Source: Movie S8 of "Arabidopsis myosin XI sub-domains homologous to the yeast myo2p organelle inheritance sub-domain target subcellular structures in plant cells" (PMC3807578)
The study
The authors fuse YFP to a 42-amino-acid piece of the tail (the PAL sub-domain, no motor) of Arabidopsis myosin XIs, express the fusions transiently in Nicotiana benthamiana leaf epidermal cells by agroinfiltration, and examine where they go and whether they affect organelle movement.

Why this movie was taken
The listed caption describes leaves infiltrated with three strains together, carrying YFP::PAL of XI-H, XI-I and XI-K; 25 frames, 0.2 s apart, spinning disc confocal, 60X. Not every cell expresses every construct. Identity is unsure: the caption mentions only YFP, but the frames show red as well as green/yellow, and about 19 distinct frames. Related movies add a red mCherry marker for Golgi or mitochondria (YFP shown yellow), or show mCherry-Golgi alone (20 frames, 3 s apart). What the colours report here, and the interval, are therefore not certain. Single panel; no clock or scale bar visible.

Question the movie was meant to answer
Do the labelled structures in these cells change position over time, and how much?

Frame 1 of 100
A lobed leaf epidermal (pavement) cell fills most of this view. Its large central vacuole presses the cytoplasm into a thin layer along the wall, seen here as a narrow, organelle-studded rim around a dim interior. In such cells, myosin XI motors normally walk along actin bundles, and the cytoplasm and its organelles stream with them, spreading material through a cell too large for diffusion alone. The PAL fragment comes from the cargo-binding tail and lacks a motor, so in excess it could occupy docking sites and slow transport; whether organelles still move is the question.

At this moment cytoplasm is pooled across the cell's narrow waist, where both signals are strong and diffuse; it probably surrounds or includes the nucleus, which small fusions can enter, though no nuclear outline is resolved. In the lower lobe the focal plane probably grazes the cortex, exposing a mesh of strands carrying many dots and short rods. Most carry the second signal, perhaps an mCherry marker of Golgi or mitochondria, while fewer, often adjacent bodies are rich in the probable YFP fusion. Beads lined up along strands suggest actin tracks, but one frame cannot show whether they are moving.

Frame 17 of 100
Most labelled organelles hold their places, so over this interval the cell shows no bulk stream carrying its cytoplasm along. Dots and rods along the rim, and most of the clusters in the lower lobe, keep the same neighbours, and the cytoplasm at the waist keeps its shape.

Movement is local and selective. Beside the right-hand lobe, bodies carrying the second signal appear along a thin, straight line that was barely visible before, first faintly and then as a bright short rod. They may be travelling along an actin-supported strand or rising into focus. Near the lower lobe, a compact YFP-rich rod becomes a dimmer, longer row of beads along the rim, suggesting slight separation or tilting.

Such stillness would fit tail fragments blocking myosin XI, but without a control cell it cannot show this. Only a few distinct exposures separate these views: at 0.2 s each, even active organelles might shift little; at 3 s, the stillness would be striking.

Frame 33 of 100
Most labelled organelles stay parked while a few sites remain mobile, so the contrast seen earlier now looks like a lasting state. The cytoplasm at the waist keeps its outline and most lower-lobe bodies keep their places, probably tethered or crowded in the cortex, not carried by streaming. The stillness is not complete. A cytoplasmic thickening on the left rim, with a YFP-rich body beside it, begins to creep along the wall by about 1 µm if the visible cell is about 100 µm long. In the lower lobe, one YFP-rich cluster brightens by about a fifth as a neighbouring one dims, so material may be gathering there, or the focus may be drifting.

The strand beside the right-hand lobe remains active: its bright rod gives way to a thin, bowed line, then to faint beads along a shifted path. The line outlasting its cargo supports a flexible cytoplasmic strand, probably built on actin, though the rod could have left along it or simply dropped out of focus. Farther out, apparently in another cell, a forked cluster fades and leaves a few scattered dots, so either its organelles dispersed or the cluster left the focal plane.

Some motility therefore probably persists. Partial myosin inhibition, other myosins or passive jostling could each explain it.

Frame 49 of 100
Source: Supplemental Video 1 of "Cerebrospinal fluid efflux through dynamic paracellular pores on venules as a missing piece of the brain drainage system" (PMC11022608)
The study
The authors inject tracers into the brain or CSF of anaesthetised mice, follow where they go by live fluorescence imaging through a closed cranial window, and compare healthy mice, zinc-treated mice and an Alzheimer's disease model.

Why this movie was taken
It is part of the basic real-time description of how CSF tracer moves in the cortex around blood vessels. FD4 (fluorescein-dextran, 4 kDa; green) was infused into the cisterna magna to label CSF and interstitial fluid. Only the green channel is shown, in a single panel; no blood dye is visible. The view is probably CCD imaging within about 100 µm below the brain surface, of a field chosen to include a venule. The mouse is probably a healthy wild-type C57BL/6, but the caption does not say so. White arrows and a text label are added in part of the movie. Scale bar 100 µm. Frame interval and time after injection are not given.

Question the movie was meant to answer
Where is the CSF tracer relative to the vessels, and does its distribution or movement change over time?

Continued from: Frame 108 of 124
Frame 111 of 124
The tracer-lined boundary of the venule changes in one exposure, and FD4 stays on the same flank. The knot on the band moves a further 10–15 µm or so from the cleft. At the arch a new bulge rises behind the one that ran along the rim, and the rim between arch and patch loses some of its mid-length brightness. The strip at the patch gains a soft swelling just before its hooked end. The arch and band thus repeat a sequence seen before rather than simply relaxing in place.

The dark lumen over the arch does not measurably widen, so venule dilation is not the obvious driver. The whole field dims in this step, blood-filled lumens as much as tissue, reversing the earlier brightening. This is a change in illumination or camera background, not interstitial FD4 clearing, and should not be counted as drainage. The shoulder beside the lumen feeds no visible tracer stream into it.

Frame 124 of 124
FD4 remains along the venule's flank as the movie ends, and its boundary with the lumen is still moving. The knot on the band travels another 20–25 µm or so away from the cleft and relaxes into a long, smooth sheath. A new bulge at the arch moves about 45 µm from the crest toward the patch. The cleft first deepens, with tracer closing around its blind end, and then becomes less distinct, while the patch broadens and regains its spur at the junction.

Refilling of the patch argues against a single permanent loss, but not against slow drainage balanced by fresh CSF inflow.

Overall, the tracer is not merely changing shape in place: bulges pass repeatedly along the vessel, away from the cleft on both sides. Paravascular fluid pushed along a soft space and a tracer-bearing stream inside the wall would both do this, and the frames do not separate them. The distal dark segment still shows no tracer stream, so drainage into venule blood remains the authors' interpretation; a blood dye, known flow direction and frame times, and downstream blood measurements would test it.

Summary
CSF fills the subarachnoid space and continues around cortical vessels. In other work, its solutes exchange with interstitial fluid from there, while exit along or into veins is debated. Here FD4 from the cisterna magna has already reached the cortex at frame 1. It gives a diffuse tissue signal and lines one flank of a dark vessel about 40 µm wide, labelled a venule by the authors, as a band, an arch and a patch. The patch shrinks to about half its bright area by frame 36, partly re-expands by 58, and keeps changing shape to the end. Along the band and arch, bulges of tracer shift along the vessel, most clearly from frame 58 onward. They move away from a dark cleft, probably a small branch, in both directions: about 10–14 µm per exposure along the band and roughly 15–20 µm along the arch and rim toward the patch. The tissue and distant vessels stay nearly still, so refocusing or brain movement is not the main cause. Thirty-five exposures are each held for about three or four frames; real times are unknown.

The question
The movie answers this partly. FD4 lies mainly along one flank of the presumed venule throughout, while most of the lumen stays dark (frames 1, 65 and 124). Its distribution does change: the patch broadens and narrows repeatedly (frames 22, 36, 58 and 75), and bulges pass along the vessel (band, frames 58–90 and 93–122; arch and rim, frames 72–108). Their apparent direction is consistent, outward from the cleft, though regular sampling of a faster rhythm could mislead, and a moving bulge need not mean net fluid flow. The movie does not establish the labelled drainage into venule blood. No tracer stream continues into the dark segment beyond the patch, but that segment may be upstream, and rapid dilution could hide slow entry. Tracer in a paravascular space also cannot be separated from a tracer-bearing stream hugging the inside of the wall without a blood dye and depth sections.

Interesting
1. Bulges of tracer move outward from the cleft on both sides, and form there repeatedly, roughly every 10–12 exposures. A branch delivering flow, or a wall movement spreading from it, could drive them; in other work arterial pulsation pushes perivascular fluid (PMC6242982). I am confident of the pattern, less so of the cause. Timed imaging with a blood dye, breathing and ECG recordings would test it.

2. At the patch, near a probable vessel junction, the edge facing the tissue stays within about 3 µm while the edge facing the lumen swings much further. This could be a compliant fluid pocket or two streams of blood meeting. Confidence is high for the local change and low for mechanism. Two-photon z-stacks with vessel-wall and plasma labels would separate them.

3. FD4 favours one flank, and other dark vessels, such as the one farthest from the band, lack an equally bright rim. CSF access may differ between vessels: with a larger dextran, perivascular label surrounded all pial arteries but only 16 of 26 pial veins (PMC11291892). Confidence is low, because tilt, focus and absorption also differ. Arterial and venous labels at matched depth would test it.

........

▶ TASK PROMPT: Give the number, and nothing else, of lines in the listing above that include the word "Source".

▶ RESULT OF THIS TASK: 2